**Brief**
Scan the entries below for the word "keratinocytes". Copy each line that has it.
+++ Provided material
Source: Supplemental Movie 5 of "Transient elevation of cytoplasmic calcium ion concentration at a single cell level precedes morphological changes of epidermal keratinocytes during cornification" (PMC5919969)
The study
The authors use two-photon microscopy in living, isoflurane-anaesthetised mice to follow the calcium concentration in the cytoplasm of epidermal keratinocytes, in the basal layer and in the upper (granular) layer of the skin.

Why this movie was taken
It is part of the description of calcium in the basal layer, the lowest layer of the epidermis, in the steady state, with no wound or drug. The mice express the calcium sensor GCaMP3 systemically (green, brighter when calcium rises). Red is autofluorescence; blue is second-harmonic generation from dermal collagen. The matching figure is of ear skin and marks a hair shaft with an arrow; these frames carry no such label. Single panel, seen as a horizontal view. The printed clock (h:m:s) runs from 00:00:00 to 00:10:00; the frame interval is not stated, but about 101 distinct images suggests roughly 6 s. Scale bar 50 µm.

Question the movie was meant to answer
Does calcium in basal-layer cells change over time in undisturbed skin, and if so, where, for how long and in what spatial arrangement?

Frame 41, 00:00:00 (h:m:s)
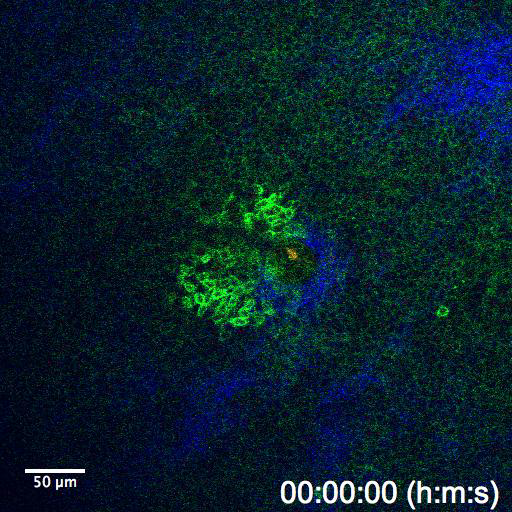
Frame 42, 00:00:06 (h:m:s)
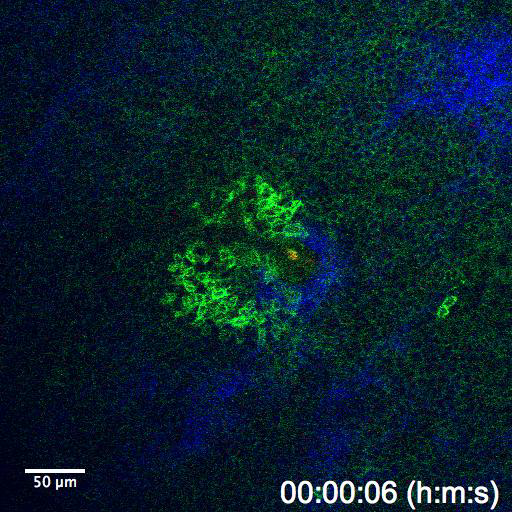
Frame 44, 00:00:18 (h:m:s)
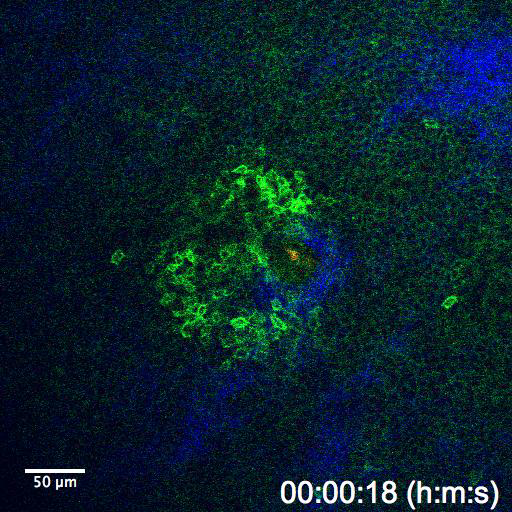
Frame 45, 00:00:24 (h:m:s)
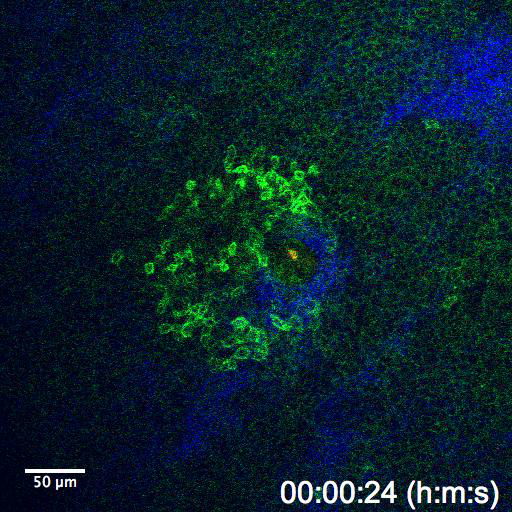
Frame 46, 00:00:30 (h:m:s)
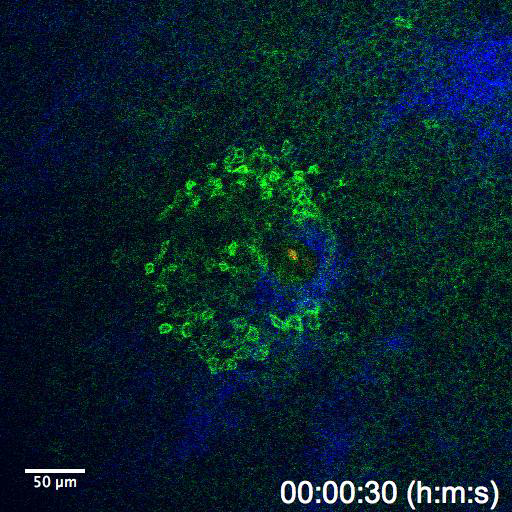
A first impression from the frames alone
Two spontaneous calcium waves about six minutes apart follow nearly the same cell-by-cell route. Seen: the active-cell pattern at 6:06 closely matches 0:00, and 6:18 matches 0:12. The match includes the two patches, the gap, the upper-patch outline and a slanted strand of cells at the shaft edge. Inference: the sheet has a fixed ignition site and a stable map of coupling or excitability, so participation is not redrawn each time. Waves in resting epidermis are known, but a stereotyped repeat of one route would mean a lasting functional neighbourhood tied to this follicle.

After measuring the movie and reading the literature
Two skin calcium waves share most cells
When two spontaneous calcium waves swept the skin beside one mouse hair follicle about six minutes apart, 44 of the 46 nearby cells that lit up in the second had also lit up in the first, but no repeated order was found beyond simple outward spread, and the cells that stayed dark may simply be unable to show a signal.

Beside one hair follicle in resting mouse ear skin, a calcium wave is already spreading when recording starts, and another ignites at 5:24. The first reader said the second repeats the first cell by cell. Part of that stands, for one follicle and two waves.

One test the idea needs did not help it. If skipped cells are skipped for functional reasons, they should be able to signal at other times. None of 36 did in 61 quiet frames, but only 3 of 44 responders did either. The question stays open and leans, if anything, towards a dull answer.

The likeness is real. Drift is at most 0.1 pixel and no frames are reused. Images 6:06 apart correlate at 0.65; shifting one by one or two cell widths removes the match. But a blurred wave multiplied by the resting cell mosaic predicts nearly as much.

I therefore outlined cells from quiet frames, leaving out follicle and shaft shadow. Of 102 cells within 79 µm, 44 responded in both waves, 20 only in the first, 2 only in the second, 36 in neither. Shuffling second-wave responders among cells at similar distance and direction gives about 36 shared cells and never more than 41. Agreement survives allowance for packing, contrast and brightness, and holds in densely packed cells alone. Still, 20 of 64 first-wave cells did not rejoin, and the second wave is about half the size.

The order does not repeat in detail. Both waves move outward, about 366 s apart, but with distance removed a cell's earliness in one wave does not predict the other: rho 0.11 or below, once significantly negative. A strong shared order would probably have been seen; a weak one would not. 'Nearly the same route' overstates it; 'nearly the same recruits' is fair. The fixed ignition site is inferred, since the first start was not filmed.

The reading I favour is a repeated follicle-side source and cells that differ in some lasting way. Whether that difference is readiness to signal, or only being basal, in focus and well labelled, is untested. Silent cells are more widely spaced, so some may be suprabasal. I put the two about equal.

The source paper already states that these waves recur, start around follicles, and that spikes recur in the same cells; its figures do not compare successive waves. Later work found activity maps partly persistent at 30 minutes and much less at a day. What is added is a count of shared cells against spatial chance, and an order that was not seen to repeat: a modest new case. No other opened movie has a follicle wave.

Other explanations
1. Static optics or anatomy: silent cells are suprabasal, weak expressers or segmentation errors. FOR: wider spacing; 0 of 36 flashed in quiet frames and 1 of 36 against 8 of 44 at the lowest threshold; the spinous layer is reported silent (PMC10140546). AGAINST: agreement survives packing, contrast and baseline controls and holds in dense cells; resting brightness is similar (31.0 against 28.9, p=0.06). Not excluded; about 0.45.
2. Two circular waves sharing a centre and the shaft shadow. FOR: explains timing and most of the image match. AGAINST: 44 shared cells exceeds the shuffled maximum of 41 within radius and quadrant bins. About 0.08.
3. Duplicated frames: excluded.
4. Laser effect: the authors' plot shows wave frequency varying from 0 to 3 (normalised) with no steady rise, and 0 above about 115 mW; imaging used 38.8 mW. Not tested here; low.
5. A diffusing messenger from one source with fixed per-cell sensitivity, rather than gap junctions: same data; cannot be separated.

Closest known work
Nearest: PMC5919969 (source, opened): this movie; recurrence, follicle origin and reuse of the same cells stated in words.
PMC10140546 (opened in passages): mouse basal layer, GCaMP6s; rare waves over hundreds of cells; repeated spiking of single cells and a three-cell cluster; activity-map correlation 0.37 at 30 min and 0.14 at 24 h, with no fixed hotspots; Cx43 loss makes signalling more restricted and repeated. Same: short-term spatial persistence. Differs: whole-map overlap, not two follicle waves compared for membership and order.
PMC6312409 (opened in passages): periodic waves in adult cochlea ex vivo, gap-junction-blocker sensitive, start and end points vary. Differs in tissue and no membership test.
PMC5317010 and PMC3963930 (abstract openings only): fly disc waves; mechanically triggered keratinocyte waves.
Left as new: a count of shared cells against spatial chance for one pair of waves, and the absence of a repeated order.

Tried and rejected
Pixel correlation as proof of cell identity: envelope times resting texture nearly reproduces it. Cell order: peak, centroid, half-fall and half-rise times, several spatial fits; none positive beyond shared radius; half-rise had only 12 usable cells because wave 1 is cut off. Competence of silent cells from quiet-frame flashes: low power, leaning towards the dull rival. Recurrence of clusters in S2: the first detector picked up background; a stricter one gave 2 pairs, within the shuffled range. Movies S6 and S7 (granular layer) not opened.
++++++
**Answer to the problem**
Source: Supplemental Movie 5 of "Transient elevation of cytoplasmic calcium ion concentration at a single cell level precedes morphological changes of epidermal keratinocytes during cornification" (PMC5919969)
The authors use two-photon microscopy in living, isoflurane-anaesthetised mice to follow the calcium concentration in the cytoplasm of epidermal keratinocytes, in the basal layer and in the upper (granular) layer of the skin.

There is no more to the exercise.